I often get asked by newly-minted PhDs trying to get their first data job:

> How can I prepare for dataset-based interviews? Do you have any examples of
> datasets to practice with?

I never had a good answer. I would tell them about how the interviews worked,
but I wished I had something to share that they could get their hands on.

As of today, that's changing. In this post I put together a series of practice
questions like the kind you might see (or be expected to come up with) in a
hands-on data interview using the [curated and hosted dataset of California
Traffic accidents][switrs_dataset]. The dataset is available for download from
both [Kaggle][kaggle] and [Zenodo][zenodo], and I even have an [example
notebook][example_notebook] demonstrating how to work with the data entirely
online within Kaggle.

[switrs_dataset]: /blog/switrs-sqlite-hosted-dataset/
[kaggle]: https://www.kaggle.com/alexgude/california-traffic-collision-data-from-switrs
[zenodo]: https://zenodo.org/record/4284843
[example_notebook]: https://www.kaggle.com/alexgude/starter-california-traffic-collisions-from-switrs

## Interview Format

As I mentioned in [my post about my most recent interview
experience][last_post], data science and machine learning interviews have
become more practical, covering tasks that show up in the day-to-day work of a
data scientist instead of hard but irrelevant problems. One common interview
type involves working with a dataset, answering some simple questions about
it, and then building some simple features.

[last_post]: /blog/interviewing-for-data-science-positions-in-2020/

Generally these interviews use Python and [Pandas][pandas] or pure SQL.
Sometimes the interviewer has a set of questions for you to answer and
sometimes they want you to come up with your own.

[pandas]: https://en.wikipedia.org/wiki/Pandas_(software)

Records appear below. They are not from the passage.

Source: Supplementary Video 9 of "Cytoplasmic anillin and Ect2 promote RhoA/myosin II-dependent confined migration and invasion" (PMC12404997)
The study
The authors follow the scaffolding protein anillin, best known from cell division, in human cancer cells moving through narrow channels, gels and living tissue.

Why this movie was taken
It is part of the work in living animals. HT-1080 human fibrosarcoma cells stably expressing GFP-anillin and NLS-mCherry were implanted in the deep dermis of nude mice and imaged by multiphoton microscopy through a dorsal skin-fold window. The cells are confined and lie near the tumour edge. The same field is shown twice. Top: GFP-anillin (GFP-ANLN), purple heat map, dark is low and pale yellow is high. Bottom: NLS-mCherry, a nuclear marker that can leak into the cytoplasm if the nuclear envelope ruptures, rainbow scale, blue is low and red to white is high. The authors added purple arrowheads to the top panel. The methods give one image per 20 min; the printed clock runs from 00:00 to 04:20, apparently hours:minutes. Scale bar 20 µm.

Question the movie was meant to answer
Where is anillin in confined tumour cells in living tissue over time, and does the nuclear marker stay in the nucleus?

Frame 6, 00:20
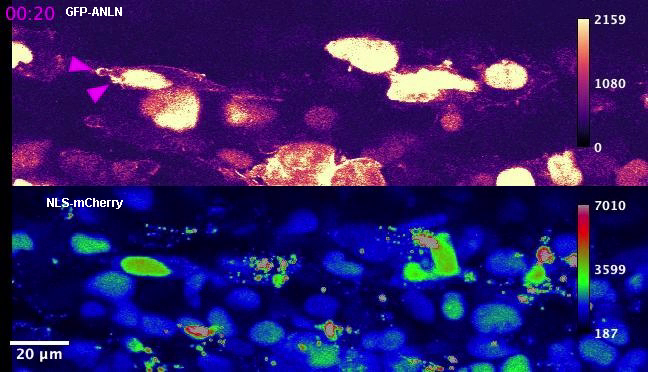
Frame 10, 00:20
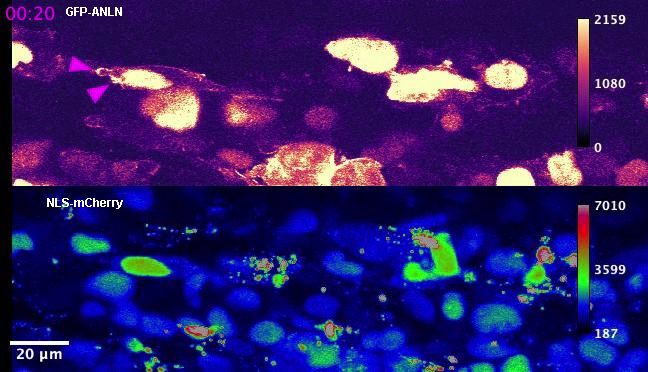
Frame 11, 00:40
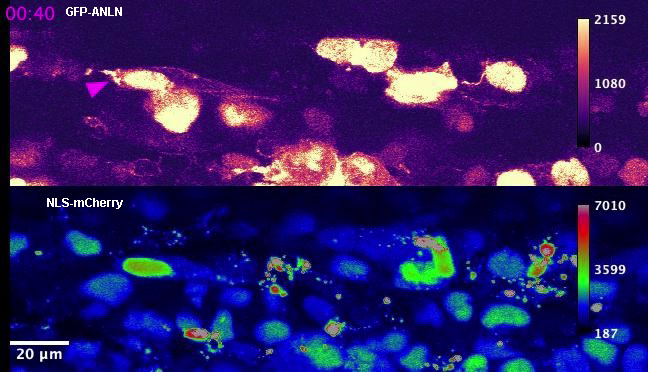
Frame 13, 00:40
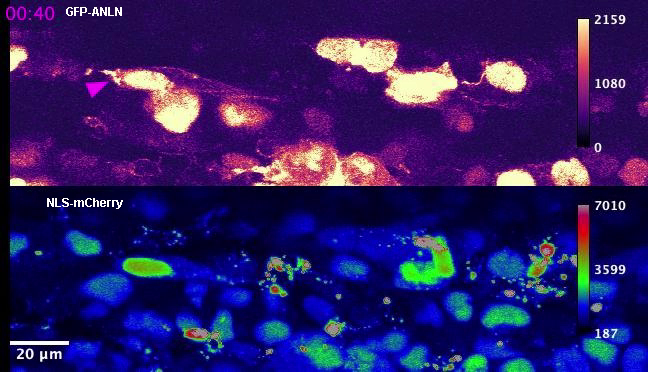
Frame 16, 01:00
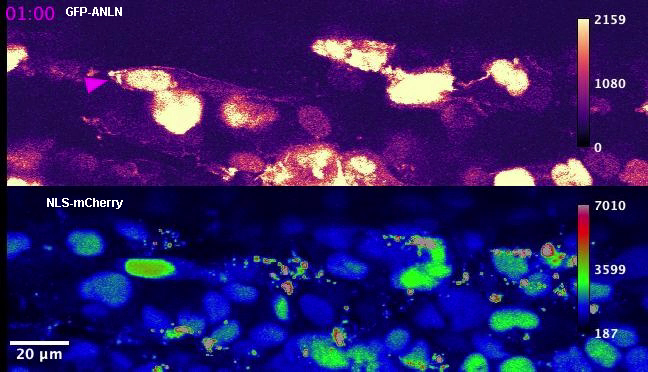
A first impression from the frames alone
A small anillin ring appears to shrink in place to a bright spot, then fade. Seen: a loop of GFP-anillin several micrometres across is present at 00:20-00:40, looks like a small closed ring at 01:20 and a smaller one at 01:40, becomes a compact bright spot at 02:00-02:20, and is a dim spot by 02:40-03:00. It stays at nearly the same place and has no bright NLS-mCherry match. At 01:00 it looks more like separate spots, so continuity is imperfect. Inference: it could be a constricting cortical neck, a bleb or cell fragment being pinched off, a contracting process tip seen in cross-section, or a midbody remnant. Ring-to-spot behaviour with brightening is what a closing anillin ring would look like, but no dividing cell was seen.

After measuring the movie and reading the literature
An anillin loop at a cell tip compacts
In one place in one tumour movie, a small anillin-lined loop at the tip of a cancer cell gave way within about 80 minutes to a bright dot that then dimmed, but a cell tip moving through the focus could produce the same pictures, so a closing ring is not shown.

The decisive test cannot be run: without the z-stack, a shrinking structure cannot be told from one moving through focus, and a simulation shows that motion could suffice. What follows concerns one event in one cell; 0 of 3 other in vivo movies repeat it.

Below the cell marked by the authors lies a large faint cell. At its left pole a loop of GFP-anillin appears between 00:00 and 00:20. From 00:40 to 01:20 it spans about 5-6 by 6-7 µm, including part of a forked stem to the cell. It is smaller at 01:40, a 2.4 µm dot at 02:00 and still compact at 02:20, broader and dim at 02:40-03:00, and gone from the site by 03:20. So the observation is real but narrower than stated: at 01:00 it is in pieces, most change falls in one 20-minute gap, and the end is not a plain fade.

Peak brightness doubles (847 to 1645), but summed GFP goes from 58-74 thousand to about 45 thousand, a lower limit because of display saturation. There is no measured gain of anillin.

Could focus explain it? Planes were 5 µm apart and projected. A uniform hollow sphere or uniform cone moved in z does not brighten enough. A tapered process with a tip two to four times richer does: peak up 1.6-2.9-fold, total down to 0.4-0.7, area down to about 21-25 px in one plane, against 1.94-fold, at least 0.74 and 21 px observed. Against this, the surroundings show no unusual change at that step. Local nuclear signal falls from 02:40, when the dot has become dim and broad, so the late phase is open to focus change.

Either way, the stem and the pole position point to an anillin-rich cell tip or bleb. I slightly favour shrinkage or withdrawal (45%) over axial motion (38%). Measurements against retraction include the lifetime, since typical blebs retract in 1-2 minutes, and Video 10, where an anillin-rimmed bleb separating from a cell shrinks while dimming. Severing is not shown, because signal between dot and cell stays above background until 02:40. A closing ring is weakly supported, and a midbody remnant fits the dot only.

The paper reports anillin-rich cell poles; in the in vivo figures and passages examined this loop is not described. With released blebs already known, what remains new is one unrepeated, ambiguous case.

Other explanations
(a) A tapered, tip-enriched process (or vesicle) moving axially: ~38%, raised after a check. For: 5 µm z-steps with maximum projection. Simulated cones: with a 4x brighter tip in one plane, peak rises to 1.8-2.9x, total falls to 0.71, area falls 116 to 21-37 px; with a 2x tip, peak 1.56x, total 0.44, area 25; in a three-plane projection, about 1 µm of shift gives peak 1.35-1.6x with area 177 to 109 or 97 to 21. Observed: 1.94x, at least 0.74, 69 to 21. It also explains the sudden onset and the re-broadening at 160-180 min. NLS loss in the field and surroundings from 160 min (local median 832, 724, 671, 563) fits changing focus or bleaching late. Against: needs real tip enrichment and motion of this object without a matching change around it at 100-120 min. A uniform hollow sphere or uniform cone does not brighten, so these simple versions fail. 
(b) Contractile ring or neck closing: ~7%. For: order loop then dot. Against: no dividing pair, no lobes on both sides, stepwise, no anillin gain, broadens again, no repeat. 
(c) Midbody or remnant: ~5%. Released remnants are 0.2-0.6 µm; could be the dot, not the loop. 
(d) Unrelated objects or debris at one place: ~5%; the broken 60-min image leaves it open.

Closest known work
Nearest opened: PMC12404997 (source): same movie; anillin-rich cell poles in vivo and fluctuating ACEs. Left as new: only one unmarked loop-to-dot sequence, of uncertain cause. 
PMC10753850 (opened, passages): blebs, curvature-linked septins and released blebs in cancer; same kind of structure; passages read have no anillin or in vivo collapse. 
PMC4632591 (opened, passages): bleb shrinkage by cortex retraction in 1-2 min; same shape change, far faster, modelled; no anillin in passages returned. 
PMC7994562 (opened, passages): released midbody remnants 200-600 nm; too small for the loop. 
PMC8319318 (abstract only): anillin constricts actin rings in purified systems; lead only. 
PMC4484459 (abstract only): large oncosomes 1-10 µm shed from blebs; size fits, no anillin dynamics.

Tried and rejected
Duplicate frames as evidence: rejected, 14 real time points. Display-scale change: background 340 constant from 0 to 180 min. Uniform hollow sphere or uniform cone moving in z: does not reproduce the brightening. My earlier view that focus motion was unlikely to explain the dot: withdrawn after the tip-enriched cone simulation. Influx of anillin: not supported, total does not rise. Other compact dots in the field: many are transient and on edges of bright cells; none clearly repeated the order. Flicker control at the upper cell tip: unusable, contaminated by an arrowhead. Bleb retraction at normal speed: too fast.

To help people prepare, I have created a set of questions similar to what you
would get in a real interview. For the exercise you will be using the SWITRS
dataset. I have included a notebook to get you started in [**SQL**][sql_start]
([rendered on Github][sql_start_rendered]) or [**Pandas**][python_start]
([rendered on Github][python_start_rendered]). The solution notebooks can be
found at the very end and I have included answers in this post, click the
arrow to show them.

[sql_start]: /files/interview-prep/Interview%20Prep%20SQL.ipynb
[sql_start_rendered]: https://github.com/agude/agude.github.io/blob/master/files/interview-prep/Interview%20Prep%20SQL.ipynb

[python_start]: /files/interview-prep/Interview%20Prep%20Python.ipynb
[python_start_rendered]: https://github.com/agude/agude.github.io/blob/master/files/interview-prep/Interview%20Prep%20Python.ipynb

Good luck, and if you have any questions or suggestions please reach out to me
on BlueSky: [@alexgude.com][bluesky]

[bluesky]: https://bsky.app/profile/alexgude.com

## Questions

### How many collisions are there in the dataset?

<details markdown="1">

<summary markdown="1">
A good first thing to check is "How much data am I dealing with?"
</summary>

Each row in the collisions database represents one collision, so the solution
is nice and short:

```sql
SELECT COUNT(1) AS collision_count
FROM collisions
```

Which returns:

<div class="low-width-table" markdown="1" style="max-width: 20%">

| collision_count |
| --------------: |
|       9,172,565 |

</div>
</details>

### What percent of collisions involve males aged 16--25?

<details markdown="1">

<summary markdown="1">
Young men are famously unsafe drivers so let's look at how many collisions
they're involved in.
</summary>

The age and gender of the drivers are in the parties table so the query does a
simple filter on those entries. The tricky part comes from needing to
calculate the ratio as this requires us to get the total number of collisions.
We could hard-code the number, but I prefer calculating it as part of the
query. There isn't a super elegant way to do it in SQLite, but a sub-query
works fine. We also have to cast to a float to avoid integer division.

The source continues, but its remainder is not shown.